▸ **Task description**: Show each line from the listing that includes the word "reliability".

▸ **Records**:
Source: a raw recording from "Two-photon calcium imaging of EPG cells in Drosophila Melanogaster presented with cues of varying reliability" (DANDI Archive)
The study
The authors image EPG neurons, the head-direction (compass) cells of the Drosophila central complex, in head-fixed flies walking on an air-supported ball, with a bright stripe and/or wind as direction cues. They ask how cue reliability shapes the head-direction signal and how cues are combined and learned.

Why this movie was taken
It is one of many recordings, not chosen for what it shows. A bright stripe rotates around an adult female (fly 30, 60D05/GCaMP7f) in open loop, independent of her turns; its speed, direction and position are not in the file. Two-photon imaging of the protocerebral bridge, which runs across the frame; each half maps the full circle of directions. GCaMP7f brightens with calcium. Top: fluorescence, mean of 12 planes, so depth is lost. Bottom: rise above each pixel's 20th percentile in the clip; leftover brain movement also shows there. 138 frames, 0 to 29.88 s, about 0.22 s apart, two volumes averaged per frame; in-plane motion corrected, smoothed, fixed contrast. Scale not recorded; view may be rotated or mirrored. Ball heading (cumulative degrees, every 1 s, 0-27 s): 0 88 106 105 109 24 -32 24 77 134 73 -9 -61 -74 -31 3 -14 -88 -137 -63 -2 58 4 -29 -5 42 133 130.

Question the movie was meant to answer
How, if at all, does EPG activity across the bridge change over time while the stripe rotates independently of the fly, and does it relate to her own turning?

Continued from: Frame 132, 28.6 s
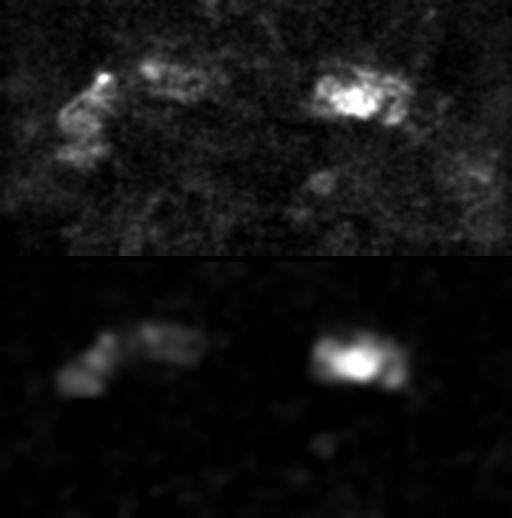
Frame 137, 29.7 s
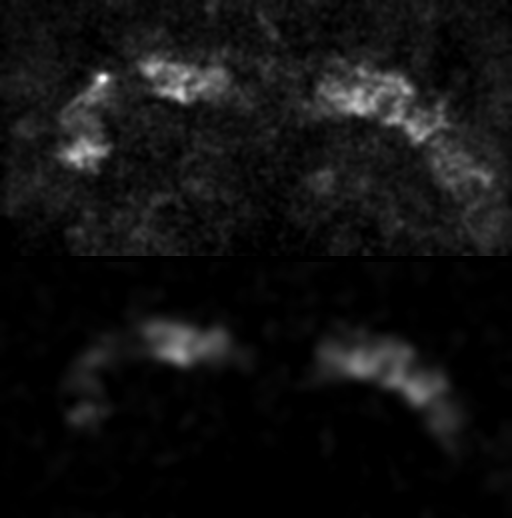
The compass estimate keeps travelling away from the wrap point, as a somewhat broad bump crossing dim glomeruli. In the second half, EPG calcium in the medial group fades steadily from 28.8 s as successively more lateral glomeruli light. In the first half, the lateral glomerulus drains while mid-half glomeruli strengthen and, by 29.7 s, recruit their medial neighbour. The matched shift and lost brightness difference repeat earlier passes. The first half's lateral end also brightens from 29.2 s, as it did at 24.0-24.2 s in the previous circuit; recurrence at the same stage points to weak activity or movement tied to the cycle, rather than a chance depth shift.

Her turning is unrecorded here, but this stage comes about 5.5 s after its counterpart near 24.2 s. Since about 9.8 s the bump has made almost three and a half circuits in one direction, while her net turn to 27 s was only about +55°. A rotating stripe dominating self-motion is the likeliest explanation. The first 10 s kept the same beat, with the medial group switching on near 3.8 and 9.7 s as it later did near 15.4, 21.2 and 26.7 s. What differed early was the route: the bump stepped back instead of going all the way round. Without the stripe's trajectory, cue following remains an inference.

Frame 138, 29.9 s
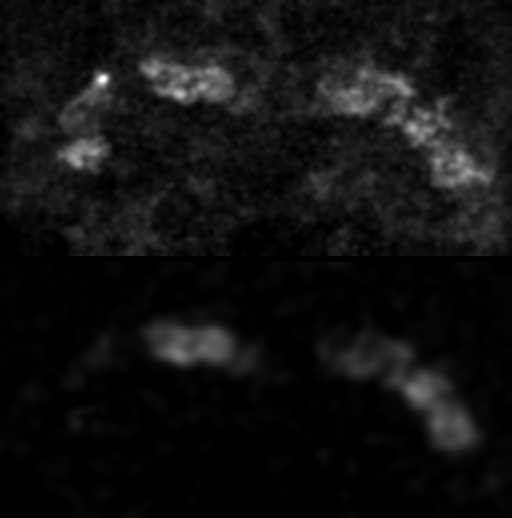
The compass estimate takes one more step toward the wrap point before the recording ends. In the second half, EPG calcium fades in the medial group and rises at the lateral end, while the glomerulus between stays bright. In the first half, the peak shifts to the more medial neighbour and faint activity appears further toward the midline. Both copies therefore advance together, still broad, as excitation moves forward and inhibition plus GCaMP7f decay clear the trail.

The pattern across the bridge last looked like this near 24.4 s, about 5.5 s earlier, so the rhythm persists to the end. A steadily rotating stripe dominating self-motion remains the likeliest account, but her turning here and the stripe's path are unknown.

The first half's lateral-end brightening fades within this frame, as it did between 24.2 and 24.4 s at the same stage, so it is a recurring event and not the bump's arrival.

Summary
EPG neurons encode heading as one bump of activity in the ellipsoid body ring, copied into each half of the bridge. In other work, recurrent excitation and broad inhibition shape the bump, PEN neurons shift it with turns (PMC5440168), and inhibitory visual ring neurons anchor it to cues (PMC12724720). Here both GCaMP7f copies move together throughout, as expected for one heading estimate. A beat of about 5.7 s runs through the whole clip: the second half's medial group switches on near 3.8, 9.7, 15.4, 21.2 and 26.7 s, and its lateral end near 1.5, 7.2, 13.2, 18.7 and 24.5 s. The route between these sites changes. In the first two cycles the bump creeps forward, jumps forward across the map's wrap point, then steps back (0.2-2 s, 6.3-7.4 s). Near 12-13 s it starts to step back, spreads over much of the circle, then sweeps forward instead. From then on it goes all the way round in one direction, at about 62°/s on average, with brief backsteps. It slows near the wrap point and medial group and runs faster between them.

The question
EPG activity clearly changes: the bump keeps one beat for 30 s, first going back and forth and then circling. Her turning alone does not explain this: ball heading changed by only about +55° from 10 to 27 s, and the bump advanced against positive turns at 13-14, 18-19 and 23-25 s. Turning is not independent of the beat, however. Her heading itself swings with a period near 6 s, and in the first 12 s bump steps matched her turns (correlation about 0.7, against 0.3 later), so early cue and self-motion effects cannot be separated. She was probably turning with the stripe. A stripe rotating at roughly 62°/s fits best. In another open-loop recording of this fly the bump circled the opposite way about every 2 s while her heading zigzagged at about 2 s; in another fly it circled every 3.9 s. A closed-loop stripe recording of this fly, with little turning, showed no such rhythm. The stripe's path is not in the file, so cue following remains inferred.

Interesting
1. The bump lingers near the wrap point, then jumps. The same fly also lingers near there when the bump circles the other way at three times the speed, which suggests an uneven compass map or a sticky state, though bright lateral-end glomeruli could bias the estimate. I am fairly sure of the pattern, not the cause. Logging stripe position and imaging the ellipsoid body would help.

2. Near 12-13 s the bump changes from stepping back to completing the circle, without a change of beat. Positive turns accompanied the early backward steps, but later positive turns did not stop the forward sweep. The visual map may have been updated, since plasticity in this network is promoted when flies turn (PMC9729112), or stripe input may have gained weight over self-motion. This is one switch in one trial. Repeated trials with recorded stripe position and finer turning data would test it.

3. The second half's copy is much brighter at the medial group (0, 11.6, 17.0, 22.9, 28.6 s), and the bump dims in mid-circuit. Both track position better than turn direction, and the dimmer glomeruli are mostly dim at rest too, so labelling or depth is the likely cause. A co-expressed calcium-independent marker, with planes analysed separately, could reveal any real asymmetry.

▸ **Response**:
Source: a raw recording from "Two-photon calcium imaging of EPG cells in Drosophila Melanogaster presented with cues of varying reliability" (DANDI Archive)
The authors image EPG neurons, the head-direction (compass) cells of the Drosophila central complex, in head-fixed flies walking on an air-supported ball, with a bright stripe and/or wind as direction cues. They ask how cue reliability shapes the head-direction signal and how cues are combined and learned.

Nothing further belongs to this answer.